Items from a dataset
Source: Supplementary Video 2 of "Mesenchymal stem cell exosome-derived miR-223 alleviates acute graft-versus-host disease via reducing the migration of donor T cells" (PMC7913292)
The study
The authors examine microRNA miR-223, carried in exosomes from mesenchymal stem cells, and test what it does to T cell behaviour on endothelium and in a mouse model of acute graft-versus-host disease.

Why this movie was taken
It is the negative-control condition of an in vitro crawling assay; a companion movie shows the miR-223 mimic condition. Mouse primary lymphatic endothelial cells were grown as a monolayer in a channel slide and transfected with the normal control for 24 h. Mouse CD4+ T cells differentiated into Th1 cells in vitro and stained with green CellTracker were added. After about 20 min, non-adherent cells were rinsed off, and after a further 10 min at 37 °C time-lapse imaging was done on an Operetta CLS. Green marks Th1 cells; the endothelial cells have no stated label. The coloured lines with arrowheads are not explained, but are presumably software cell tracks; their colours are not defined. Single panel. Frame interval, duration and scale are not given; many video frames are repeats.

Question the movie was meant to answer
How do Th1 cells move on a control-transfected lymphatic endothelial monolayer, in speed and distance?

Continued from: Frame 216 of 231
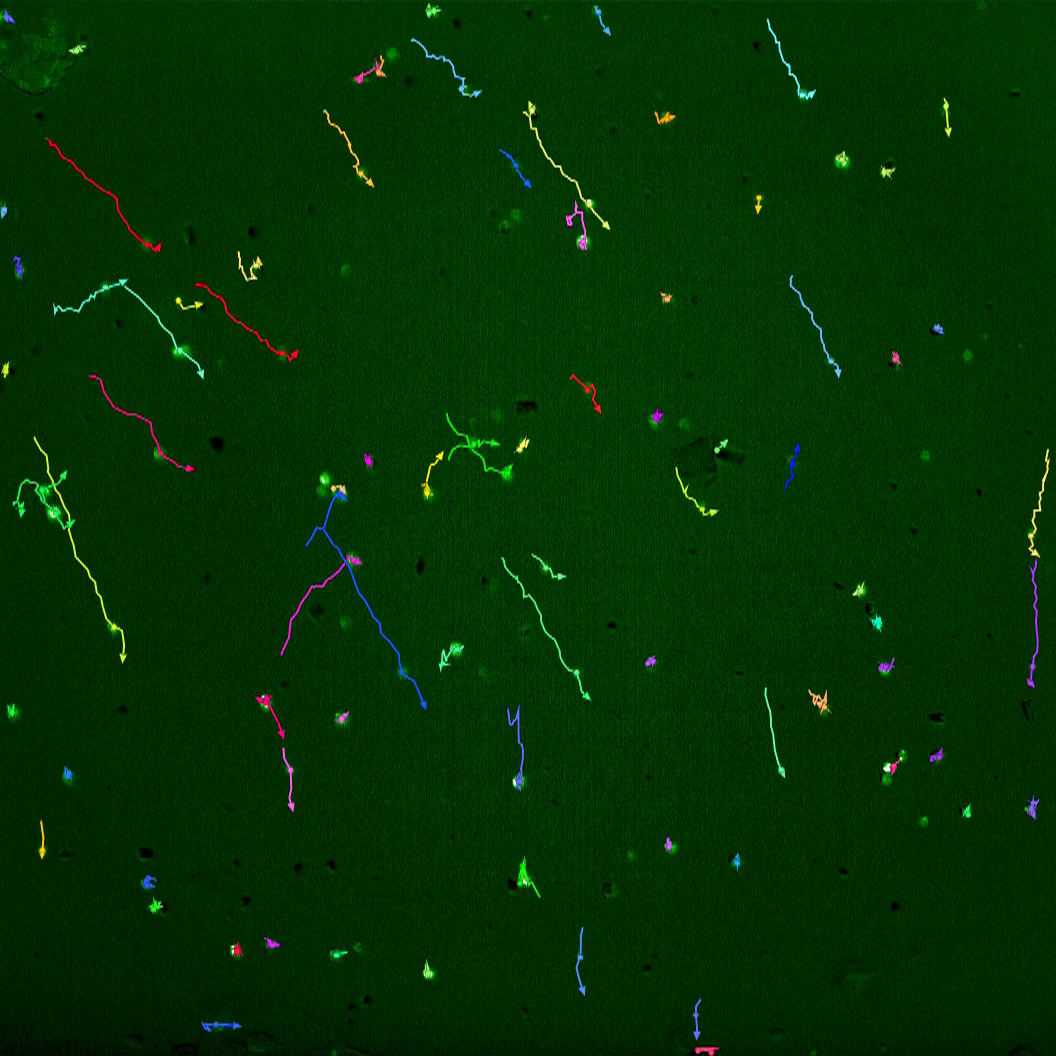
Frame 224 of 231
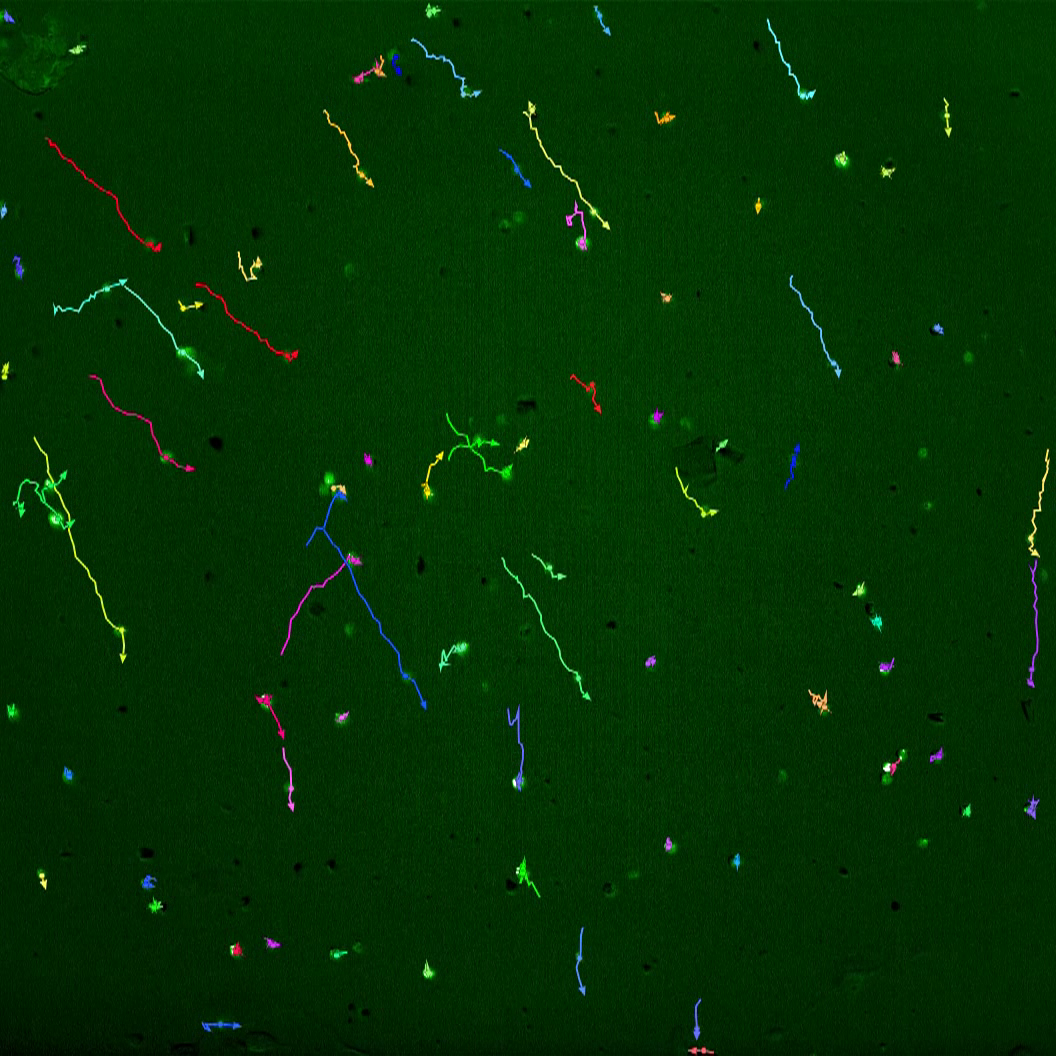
The Th1 cells keep their mixed behaviour to the end, with most crawlers gaining only about half to one diameter in this short interval while arrested neighbours hold position. At the left edge, the brighter cell of the recurrent pair continues along the common heading while its partner climbs away, widening their gap from about two to three diameters. This further favours independent crawling, probably with a separately polarised front in each cell.

Near the lower left, one cell slides about two diameters as its track is replaced by another, and a faint cell at lower right moves similarly in the common heading. Weak grip or residual flow remains the likeliest cause. Another faint cell at lower right barely moves when its track ends, so lost tracking again says nothing about detachment. This control therefore gives a spread of speeds and distances, with tracker breaks and possible flow both able to skew the averages.

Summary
Th1 cells crawl on lymphatic endothelium by gripping and releasing it, in other work through integrins bound to ICAM-1 and VCAM-1, with actin pushing the front and myosin retracting the rear. None of these molecules is imaged here. No time scale is given, so times are frame numbers; the file holds only 27 distinct time points, one new image about every eight frames. Of 59 objects that could be followed nearly throughout, about 25 stayed within a diameter and about 30 ranged over more than three. Over frames 1–224 several movers covered roughly 7 to 20 diameters in small steps, and nearly nine in ten movers shared a common heading. Faster, faint cells slid past, probably weakly bound or suspended in residual flow. Active crawling is best supported by cells crossing or opposing that heading: one left of centre climbed about ten diameters by frame 185, then stalled, and another nearby crossed about nine by frame 224. Neighbours parted by frame 89 and again by frame 224. Three defocused cells drifting in sharpened and slowed, around frames 56–72, 104–120 and 120–152, probably through new adhesions. The background substrate showed no obvious rearrangement, but unlabelled junctions cannot be judged.

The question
Partly. On control-transfected endothelium, Th1 cells show no single pace: some stay arrested, many gain about two to three diameters per 30-odd frames, and a few slide four to seven. Frames 1, 56, 120, 185 and 224 show the net distances; frames 89, 120 and 185 best show independent directions. Absolute speed cannot be given without a frame interval and scale. Broken or forked tracks, apparent tracking of a dark spot, and probable flow could all bias averages, and shared-heading movement may not be wholly active. The mimic movie also has a shared heading, straighter down the field and with more exceptions, so directional drift may belong to the assay rather than to miR-223. This movie is a usable qualitative baseline; a miR-223 effect needs both movies corrected for drift, and replicates.

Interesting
1. The common heading bends across the field, diagonal at upper left and centre and nearly straight down along the lower left and right, and left-hand movers are generally faster. The defocused cells arrive along the same heading, which favours slow flow, though a chemokine gradient is possible. Under strong flow, CD4+ T cells crawl upstream on ICAM-1 but downstream on VCAM-1 alone [PMC6527389], and resting skin lymphatics lack detectable ICAM-1 although cultured lymphatic endothelium has it [PMC10452152]; ligand balance may therefore matter. The pattern is fairly clear, its cause uncertain. Inert beads, stopped flow and blockade of each integrin or of chemokine receptors would separate these.

2. Arrest looks reversible. A cell at left barely moves until about frame 120, then crawls across the heading; another, below centre, runs four to five diameters between frames 56 and 120, then nearly stops; a third settles from the fluid by frame 72, holds around frames 96–113 and apparently lets go by 120. Integrin affinity or polarity may be switching, or flow may vary. I am moderately confident of the switches, not the mechanism. Image actin and active LFA-1, with integrin or myosin blockade.

3. The left-edge pair meets and parts repeatedly (frames 113–224). One cell was there from the start and the other entered from outside the field by frame 80, so division is excluded. Brief T cell adhesion or a shared path could explain the contacts; chance is possible. Confidence in the meetings is good, in their cause low. Two-dye mixing and comparison with randomised tracks would test it.

## Work order
Starting at the line that has "Question the movie was meant to answer" in the records above, restate word for word every line until the one that has "Continued from: Frame 216 of 231", and include that one as well.

## Task answer
Question the movie was meant to answer
How do Th1 cells move on a control-transfected lymphatic endothelial monolayer, in speed and distance?

Continued from: Frame 216 of 231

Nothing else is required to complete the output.